#### [What the task asks]
What you return must be the lines of the data that hold the word "single".

Records from a collection

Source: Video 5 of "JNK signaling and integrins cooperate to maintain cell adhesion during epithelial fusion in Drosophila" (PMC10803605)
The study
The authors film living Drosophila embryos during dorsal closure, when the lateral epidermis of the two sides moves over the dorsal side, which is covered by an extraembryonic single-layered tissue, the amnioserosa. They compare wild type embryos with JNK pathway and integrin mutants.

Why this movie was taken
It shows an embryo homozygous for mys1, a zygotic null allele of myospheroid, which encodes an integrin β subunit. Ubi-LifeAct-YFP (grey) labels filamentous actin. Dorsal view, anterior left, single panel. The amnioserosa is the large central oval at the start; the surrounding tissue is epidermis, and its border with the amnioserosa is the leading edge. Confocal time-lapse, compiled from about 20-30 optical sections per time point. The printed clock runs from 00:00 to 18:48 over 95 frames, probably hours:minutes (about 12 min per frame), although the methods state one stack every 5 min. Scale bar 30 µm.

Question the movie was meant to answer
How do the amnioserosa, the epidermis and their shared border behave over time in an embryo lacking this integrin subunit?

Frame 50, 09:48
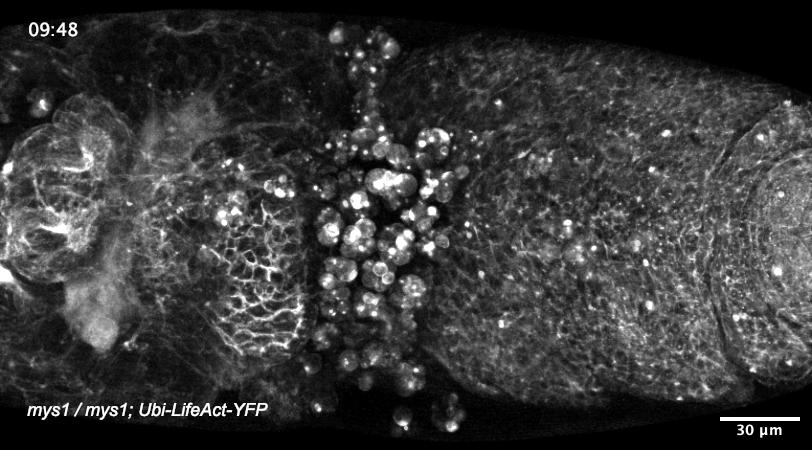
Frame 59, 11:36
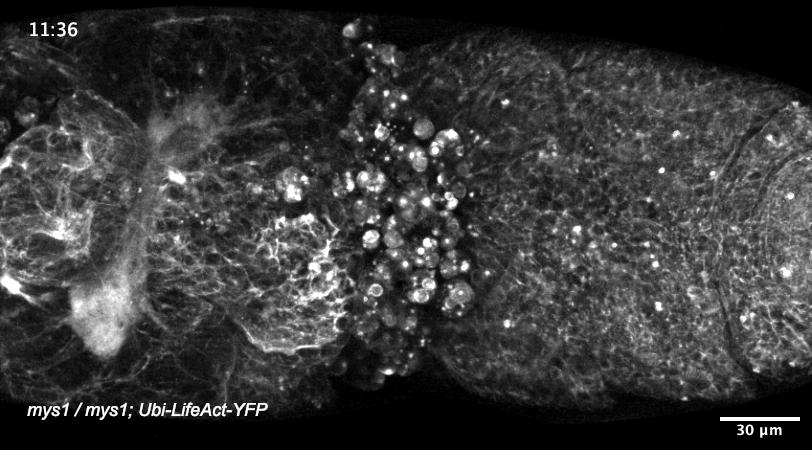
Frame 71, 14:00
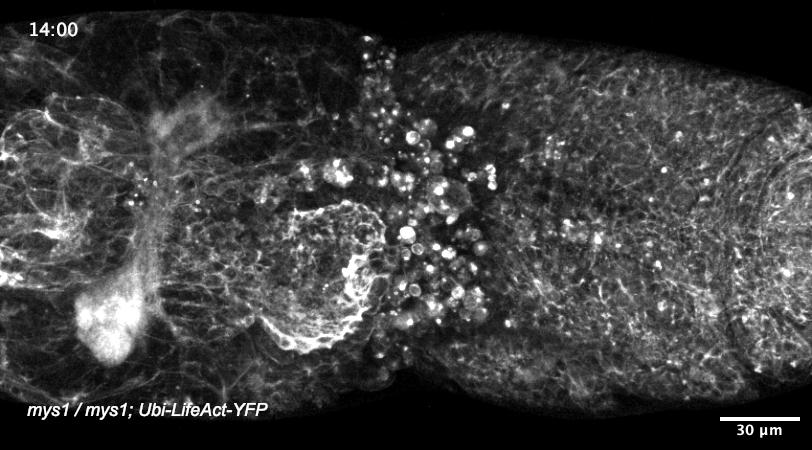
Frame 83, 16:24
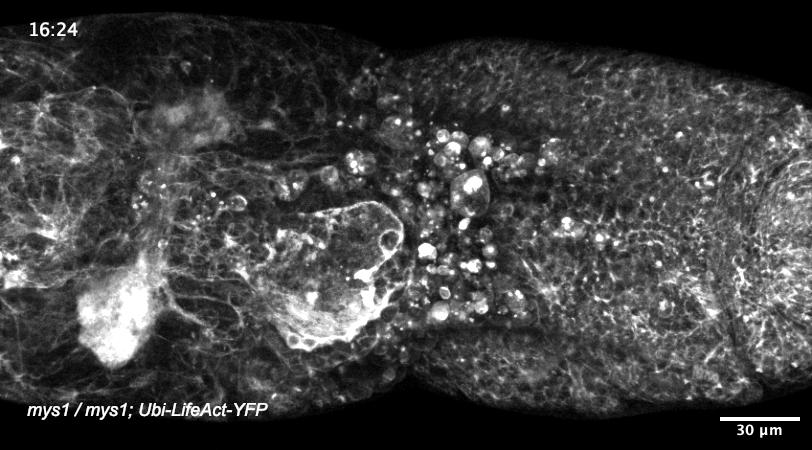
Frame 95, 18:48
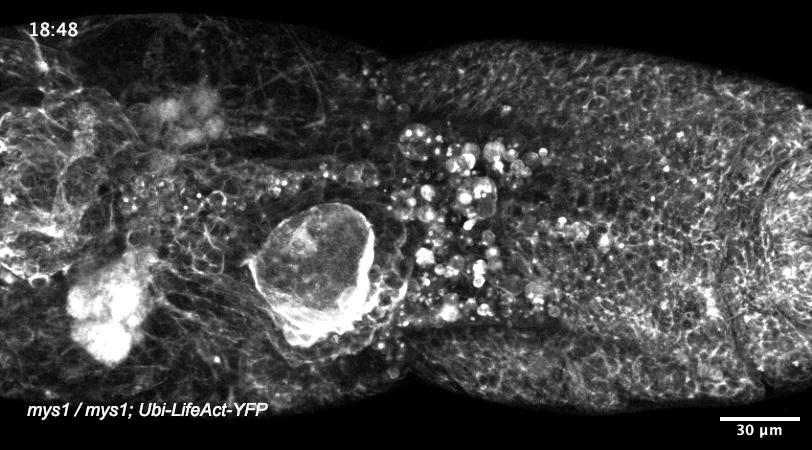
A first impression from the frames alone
An F-actin network is cleared into a scalloped border that later smooths into a closed, capsule-like outline. Frames: bright polygonal edges gather into an arc at 11:12-12:12, a scalloped border encloses a region of granular F-actin by 14:00, clumps at an indentation merge by 17:36, and a smooth outline of about 45 by 55 µm with a thick belt on one side remains at 18:48. Inference: this resembles purse-string rounding of an epithelial boundary and may be a midgut lumen, a gut closing around yolk, or a wound in the exposed tissue. If it is a purse string, a mys1 embryo carries out closure-like actin remodelling inside while its dorsal epidermis never recloses.

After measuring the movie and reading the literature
Actin-lined body rounds up inside exposed fly tissue
In one fly embryo lacking an integrin, an actin honeycomb on exposed internal tissue, probably gut, gives way to a scalloped rim, and the body inside it becomes smooth and pulls away from neighbouring cells on its right side; no hole is seen to close.

What is missing comes first. There is one event in one embryo, no marker of gut, muscle or yolk, no depth, and no opened wild type. Cause, tension and tissue identity are therefore untested.

What is seen: after the back of this mys1 embryo opens, a lobe of internal tissue carries a honeycomb of actin from frames 27-31. Its centre clears at frames 57-63, a scalloped rim stands out at 65-78, clumps at an indentation fuse by 84-88, and a smooth body of 54 by 46 µm is left at frame 95. Saturation adds to the apparent belt.

Two parts of the first reading need correction. The honeycomb is not special to this embryo: it is larger in a second mys1 movie and present as a small patch in wild type. It is probably ordinary midgut actin, which a review places at both apical and basal surfaces by stage 15. And transport of the honeycomb into the rim is not shown: flow is mostly common drift, and total signal rises.

The late step is the informative one, and it is narrower than it first looked. From frame 84 to 95 the rim moves from 38.2 to 25.1 µm on one ray while the line outside stays near 43 µm. A test on 24 rays finds such separation clearly on 4 (3 fully automatic) and partly on 2, all on the right and lower side; several upper-left lines move outward. On one ray the neighbour moves in with the rim. A tether on the left is drawn in, and the belt's fibres become aligned. Perimeter falls from 186 to 158 µm by frame 93 and then rises slightly. I accept smoothing, rounding and one-sided separation. I do not accept closure, as no gap is seen to be covered.

My preferred explanation, about 40%, is that an inner gut-associated body partly loses contact with its neighbours and rounds up, in line with the known detachment of longitudinal gut muscle in βPS mutants. A shift or tilt of a domed sac in projection is a close rival at about 30%, and the opposite movements on the two sides favour it.

The full sequence is in 0 of 5 other movies; Movie 9 ends too early and Movie 11 offers no equivalent view. The paper mentions gut extrusion and shows a rounded mass in fixed embryos (Fig. 4K-M), but nothing on this rim in what I read.

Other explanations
1. Projection, tilt or shift of a domed sac, about 30%. For: strong common translation, depth lost; rim moves in on the right and out at the upper left, as a shift would give. Against: clumps fuse, outline smooths, and the left-hand tether is drawn in to the right, not pushed left.
2. Purse-string closure of a gut opening or wound, about 12%. For: perimeter falls 186 to 158 µm (frames 79-93), belt aligned, and at 40° the neighbour is drawn in with the rim. Against: no gap is seen to be covered; area at frame 95 (1653 µm²) equals that at frame 66 (1656 µm², rough); one-sided belt; on 4 of 24 rays the neighbour does not follow.
3. Rupture and retraction of gut epithelium exposing yolk, about 12%. For: centre clears as the rim thickens. Against: no spilled yolk or recoil seen; yolk unmarked.
4. Dying extruded tissue compacting, about 6%. For: the paper describes dying extruded tissue. Against: aligned actin fibres grow over hours.

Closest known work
Nearest opened: PMC3174947 (passages read): in βPS mutants the longitudinal gut muscle fibres detach from the visceral mesoderm at stages 15-16. Same gene and theme of gut layers separating. Left as new: only the live sequence honeycomb, scalloped rim, smooth body in one embryo, with layers unidentified.
PMC10803605 (source, passages read): gut extrusion in mys1, without this sequence.
PMC9281564 (review, passages read): midgut actin both apical and basal by stage 15, brush border at 16-17, integrins needed for gut migration and visceral muscle; accounts for a normal honeycomb.
PMC11977022 (passages read): normal midgut constriction; no particular actin organisation identified in the constricting cells.
PMC6209374, PMC8167899, PMC4365492: search openings only, not opened.

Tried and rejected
All-round separation of inner body from outer shell: tested on 24 rays and not supported; it is confined to the right and lower side. Duplicated frames: none found. Brightness scaling: cannot explain the change of shape, does affect belt brightness. Optical flow as proof of actin transport: mostly common translation. Frame-to-frame correlation (0.67 to 0.87 in the mutant, 0.14-0.23 in wild type, which moves and turns) does not test gut muscle activity. Outline trace is weak on the left before frame 84. Searches for gut rupture with actin rings, yolk-cell actin and gut without integrins gave no match.

#### [The answer]
The authors film living Drosophila embryos during dorsal closure, when the lateral epidermis of the two sides moves over the dorsal side, which is covered by an extraembryonic single-layered tissue, the amnioserosa. They compare wild type embryos with JNK pathway and integrin mutants.
It shows an embryo homozygous for mys1, a zygotic null allele of myospheroid, which encodes an integrin β subunit. Ubi-LifeAct-YFP (grey) labels filamentous actin. Dorsal view, anterior left, single panel. The amnioserosa is the large central oval at the start; the surrounding tissue is epidermis, and its border with the amnioserosa is the leading edge. Confocal time-lapse, compiled from about 20-30 optical sections per time point. The printed clock runs from 00:00 to 18:48 over 95 frames, probably hours:minutes (about 12 min per frame), although the methods state one stack every 5 min. Scale bar 30 µm.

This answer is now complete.